Transcript of the audio:
This is Paul von Zielbauer from Aging with Strength with a quick audio addendum, on this Thanksgiving eve, to my post yesterday on intermittent fasting, which I have found, through personal experience and by talking with many people who practice it in midlife and beyond, to have myriad benefits to daily well being. But not everyone thinks so, and some experts are on record saying intermittent fasting, or I.F. for short, works for losing some flab weight but not much else. One of my readers pointed out a recent WSJ article with almost that exact headline.
So, where do I, a journalist who’s not a nutritionist, not a doctor, not a clinician of any kind, get off cautiously recommending I.F. to people in their 50s and up? And also, how the hell does anyone, including yours truly, really know if I.F., as some research that I linked to in my article yesterday indicates, helps slow the pace of biological aging, or reduces the risk of Alzheimer’s, or makes muscle tissue stronger even if it reduces its mass in the process? (These are all findings indicated in research I linked to in the post yesterday, among others.)
Well, the answer is that I don’t really know — and neither do any of the “health and wellness” YouTube carnival barkers on the scale of Andrew Huberman and charlatans like him who profess categorical certainty about the efficacy of fasting and other experiments with nutrition, strength, eating and food. But I’ve talked to enough thoughtful people who practice I.F., about what they believe it does for them, and I’ve read the abstracts of enough credible research that isn’t bogged down by obvious conflicts of interest among the researchers, to believe that intermittent fasting done right can help wean us off the industrialized, ultra-processed food conveyor belt that so many Americans are on, or are susceptible to being on, because with every other daily stressor, it’s easier to just keep eating habitually, which for many of us includes snacking after dinner.
Of course, I realize the irony of saying this the day before we stuff our pie holes with way too much food for Thanksgiving. Good luck with that, by the way.

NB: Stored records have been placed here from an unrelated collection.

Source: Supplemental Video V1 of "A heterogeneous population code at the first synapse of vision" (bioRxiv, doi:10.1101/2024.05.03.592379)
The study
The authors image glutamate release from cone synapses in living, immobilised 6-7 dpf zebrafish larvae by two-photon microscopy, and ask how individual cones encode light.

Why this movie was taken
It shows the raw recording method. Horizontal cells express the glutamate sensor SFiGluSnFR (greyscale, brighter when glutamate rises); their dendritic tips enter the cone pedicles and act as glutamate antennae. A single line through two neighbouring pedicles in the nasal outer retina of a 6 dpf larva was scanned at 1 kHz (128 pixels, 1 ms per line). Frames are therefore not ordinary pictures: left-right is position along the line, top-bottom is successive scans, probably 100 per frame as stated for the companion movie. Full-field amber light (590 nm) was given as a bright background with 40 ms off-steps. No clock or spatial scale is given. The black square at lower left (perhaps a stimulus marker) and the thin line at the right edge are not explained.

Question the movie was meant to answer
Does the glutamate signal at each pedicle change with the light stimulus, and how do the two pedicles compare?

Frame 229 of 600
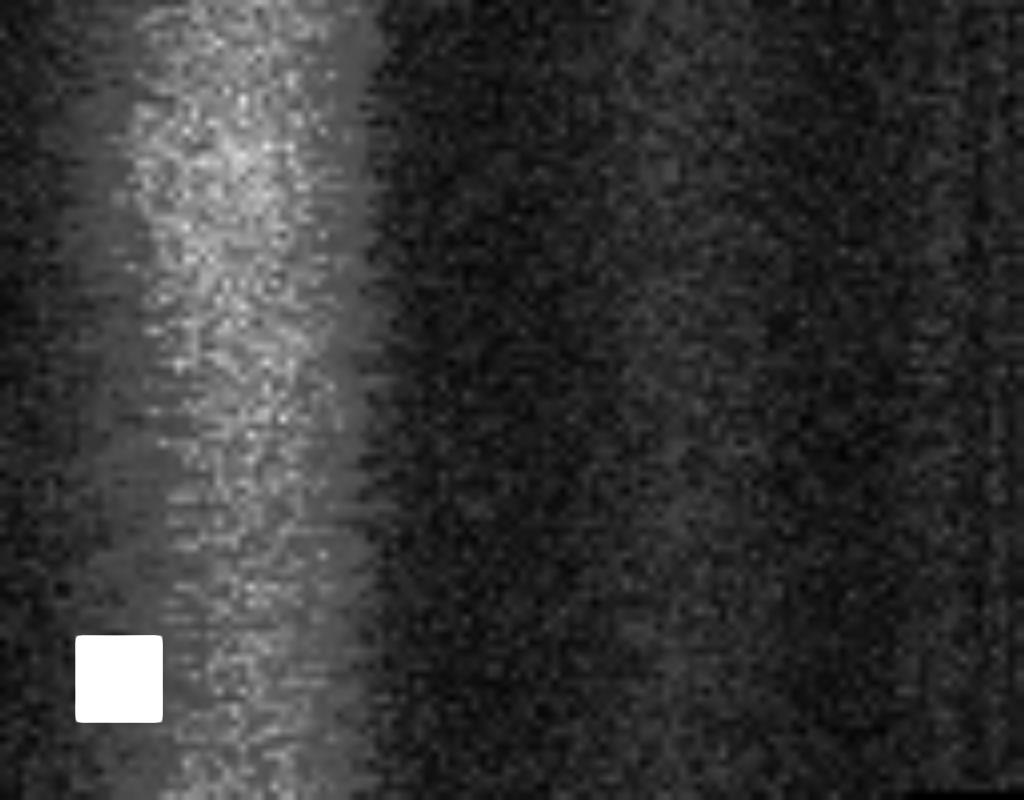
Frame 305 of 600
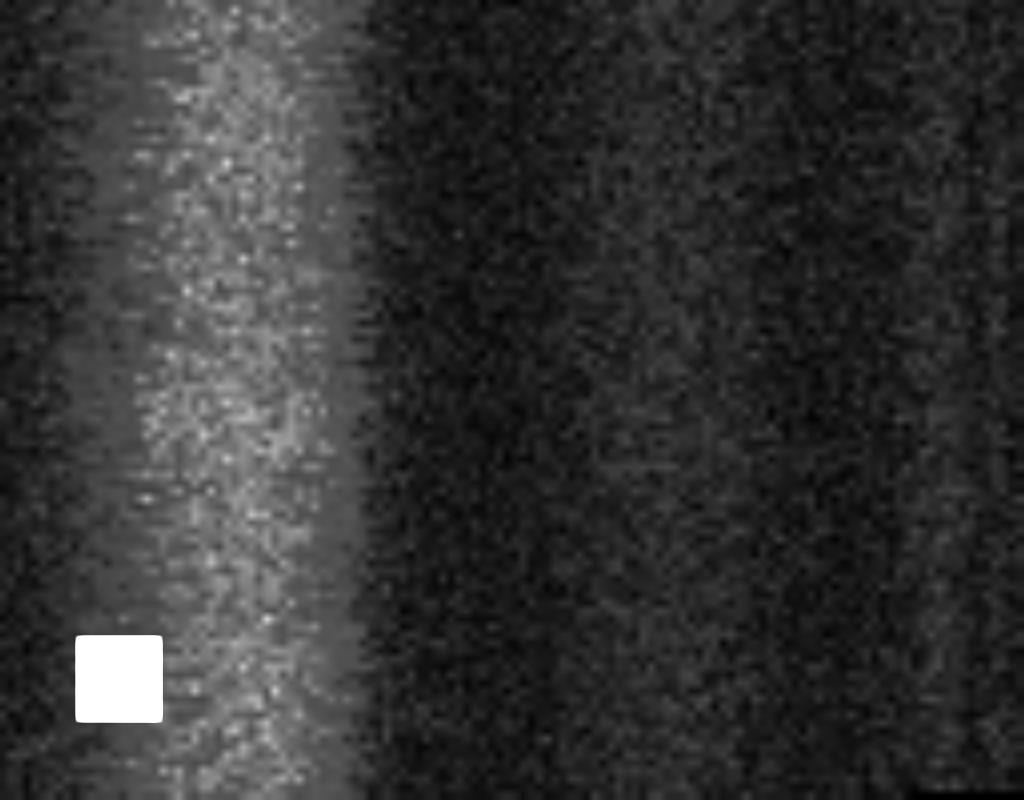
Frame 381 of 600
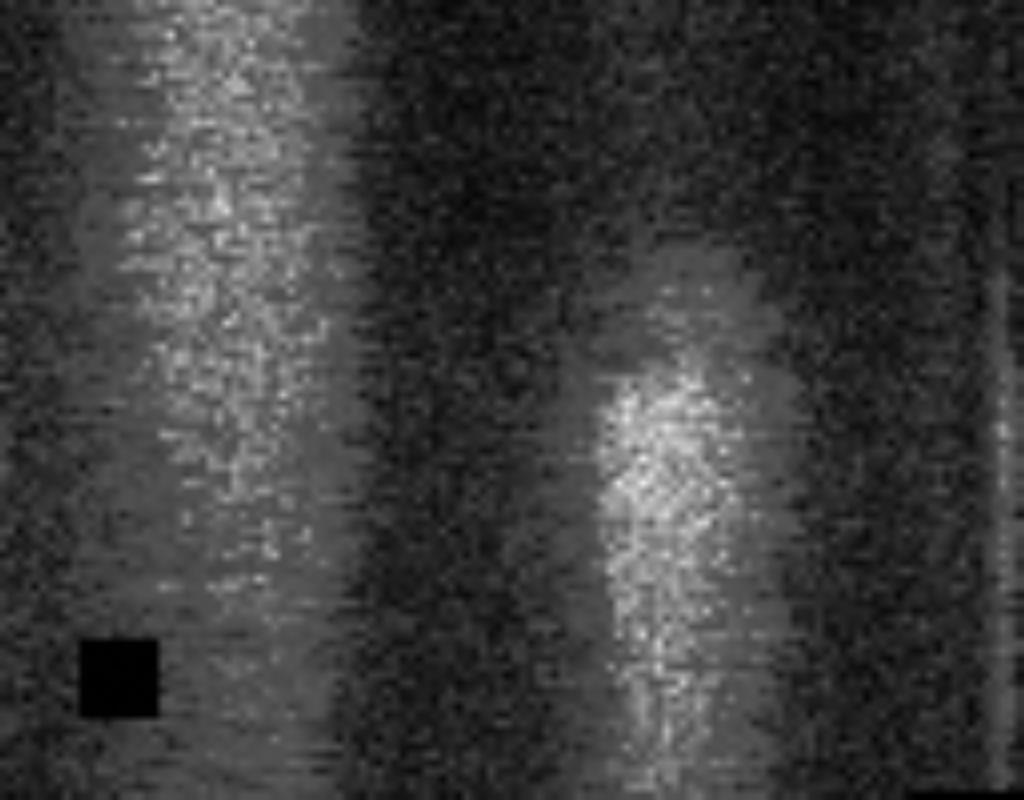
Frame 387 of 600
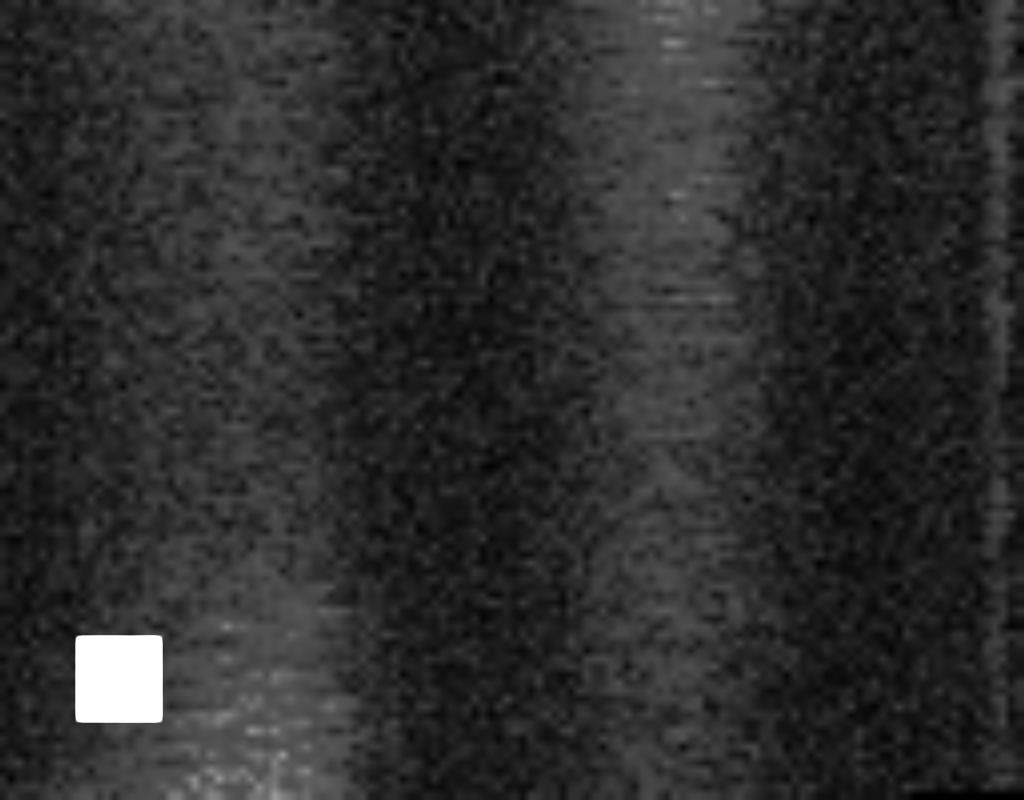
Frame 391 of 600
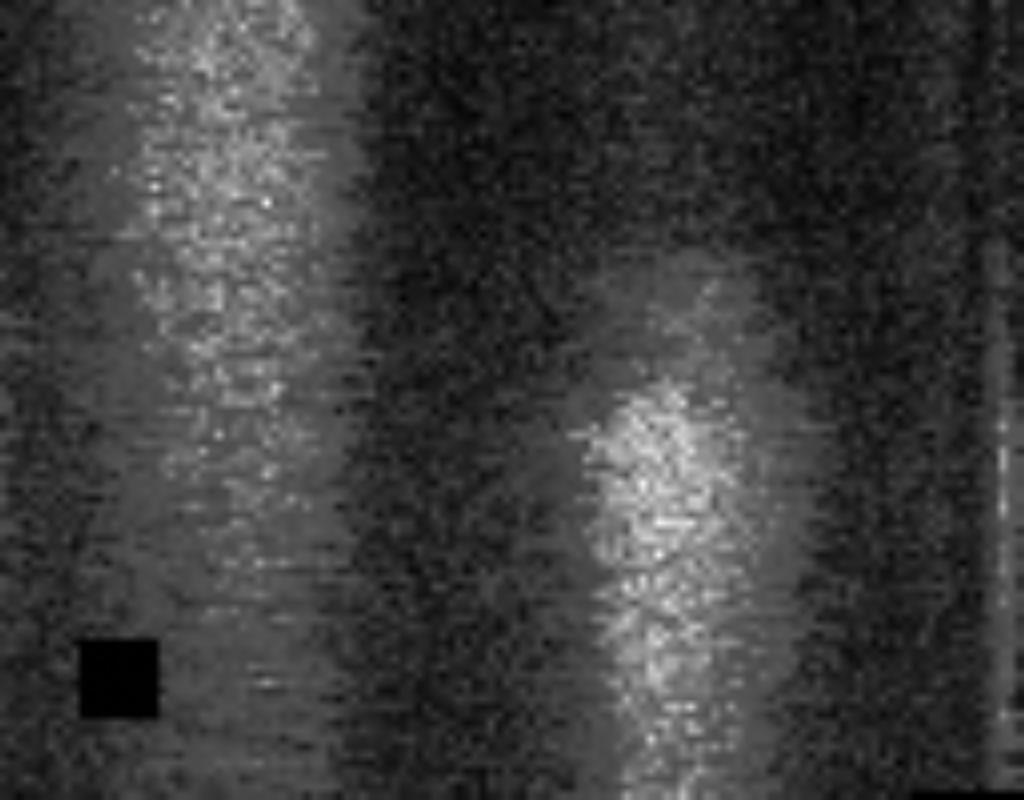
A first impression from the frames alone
The second surge may come from a different release site than the first rise. Frames show: in 206, 291, 376, 381, 391 and 496 the first weak rise is centred on the pedicle or slightly toward its far side. The brighter surge that follows 17-20 ms later (notes) appears off-centre, with its edge reaching toward the opponent cone. At the early step in 86 the core looks central and follows the first rise with little gap. Inference: the growing second component may be a separate ribbon or invagination recruited, or newly sampled, within the pedicle, instead of one vesicle pool releasing in two waves. The notes treated the two stages as one release process. Caveats: the offset is judged by eye and is only a few samples along the line. The compressed grey scale can exaggerate a two-stage look. An asymmetric sensor profile, an overlapping second terminal or slow drift could produce the same pattern.

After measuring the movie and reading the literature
Second glutamate wave arises off-centre at one cone
At one fish cone, glutamate after a brief darkening comes to rise in two waves about 19 ms apart, and in 45 of the last 49 steps the second wave was weighted to one side, so a second release spot is possible but neither its identity nor its apparent recruitment is tested.

What is missing comes first. No ribbon label, two-dimensional scan, focus record or raw linear data exists here, so the site and its recruitment cannot be tested, and the other movie gives 0 of 4 pedicles. This is one cone in one fish.

After each 40 ms darkening, the amber-sensitive cone's glutamate signal comes to rise in two waves about 19 ms apart. A clear second wave is present in 0 of the first 16 steps, 27 of the next 32 and all of the last 49. The first reader thought it came from a different place. A display-free test agrees in the late steps: once far-side brightness is matched before the surge and during the decay, the near side is brighter in 45 of 49 late steps, 24 of 32 middle and 5 of 16 early. Pooled, the late values are 0.74-0.84 against 0.46-0.56 for same-side pairs. Single steps are noisy: control pairs also pass in 25 and 32 of 97. At columns matched for base, peak and decay, the near side had covered 27 percentage points less of its rise before the surge. The neighbour's edge stays still, and the surge also occurs when light stays off.

Several measurements pull the other way. The far side and dim flanks also show two stages, so part of the delay belongs to the whole signal. The dim flanks show no late difference before the surge. The opponent cone is mildly inseparable too, at 0.55-0.70. The grey scale exaggerates the surge.

Two blurred spots of different timing fit best, but they may belong to one pedicle or to two overlapping cones; red cones in V2 differ by 13 ms. Partly shared dark fluctuations suit either. The separation is below the 0.7 um resolution. Growth is not shown to be recruitment: the dark profile shifted about four samples and the opponent cone drifted. Shifting the sampled columns did not uncover the effect early, but focus drift remains open.

The paper reduces this pedicle to one trace with a constant shape. Its Fig S2, however, shows two sensor spots within one red-cone outline with different traces, so spatial variety within a terminal is partly in print. The nearest study opened shows ribbons of one salamander cone acting independently in calcium. Left as possibly new are the lag and the growth, at one cone.

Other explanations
(1) Overlapping slower red-cone terminal above or below, exposed by drift: about 25%. For: V2 neighbours differ by 13 ms (27 vs 40 ms); axial PSF 2.2 um. Against: partly shared dark fluctuations, near and far jumps correlate 0.57.
(2) One terminal releasing in two temporal waves, offset set by uneven sensor, saturation or glutamate spread: about 30%. For: two stages everywhere including dim flanks; far-side peak stays about 93-110 while the near side doubles. Against: saturation should prolong the far-side signal, yet the far flank decays faster (0.44 vs 0.58 left at 100 ms).
(3) Grey-scale artefact alone: about 4%. It exaggerates, but the pooled matched test is display-free and null in early steps.
(4) Whole-line movement within each step: about 5%; neighbour edge stable late.
(5) Light leak or light return: under 2%.
The remaining uncertainty between spots (rival 1 counts as two spots of different cones) cannot be resolved here.

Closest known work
Nearest opened: PMC5504102. Ribbons within one salamander cone differ in calcium voltage dependence and in horizontal-cell feedback. Same: functional differences between sites of one cone. Left as new, if real: glutamate in vivo, a fixed lag of about 19 ms, and a late component that grows over repeats; seen at 1 cone.
Source paper Fig S2 (opened): two spots in one red-cone outline with different traces, undiscussed in the passages read.
PMC8318593 (opened by keyword): zebrafish UV-cone release differs between regions, modelled with vesicle pools; no mapping within a pedicle in the passages read.
Abstracts only: PMC9206079, asynchronous release dispersed across the active zone of pyramidal-cell outputs; PMC3910126, cone release entirely at ribbons, rod slow release mostly not; PMC12668674, calcium microdomains differ across zebrafish bipolar ribbons.

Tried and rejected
Noise-matched linearisation of grey: curve not monotone, residuals large, so NMF and centroid shifts (1.6-2.0 samples late; -4 to -5, opposite sign, early) are not relied on. Mid-column near-far lag of 13 ms: partly display-driven. Edge strip as an independent cone: dark fluctuations correlate 0.51-0.57 with R, possible scan-edge copy, not counted. Opponent-centroid position versus jump size, detrended: r=0.11, so no step-to-step link with sideways drift. First-wave size versus jump: r=-0.18 near, -0.27 far, and -0.46 far with far; the latter shares a baseline window, so not interpreted. First long-step reading used a wrong frame, corrected in a check.

But if there’s one single thing that I.F. has given me, in my own experience fasting from 7pm to 10am almost every day, it’s the ability to not eat after dinner. And that alone creates knock-on benefits — for better sleep, better digestion, a less maniacal need for caffeine, a more durable daytime energy and ability to focus and the ability to simply remain food disciplined — that are lot harder to achieve, in my opinion, without intermittent fasting.
Are there longitudinal studies proving I.F. helps slow your rate of biological aging? No. Is there research on more than a couple thousand people from diverse ethnic, gender and socio-economic backgrounds that are dispositive about I.F. lowering your chances of getting cancer or dementia or Type 2 diabetes? No.
But when it comes to intermittent fasting, I’m encouraged by how it more closely resembles how humans evolved to nourish themselves and endure periods of involuntary fast. Physiologically, it feels natural to stop eating after dinner (once you get used to not eating after dinner, which takes some discipline.) At a genetic level amost, it just feels right to not wake up and immediately eat, then sit for three hours at a desk and then eat again, and continue the pattern of eating and “sedentarianism.”
I’ll continue investigating the research on I.F., and if you have thoughts or questions, please put them into a comment on the Aging with Strength substack. Until then, Happy Thanksgiving and thanks for listening.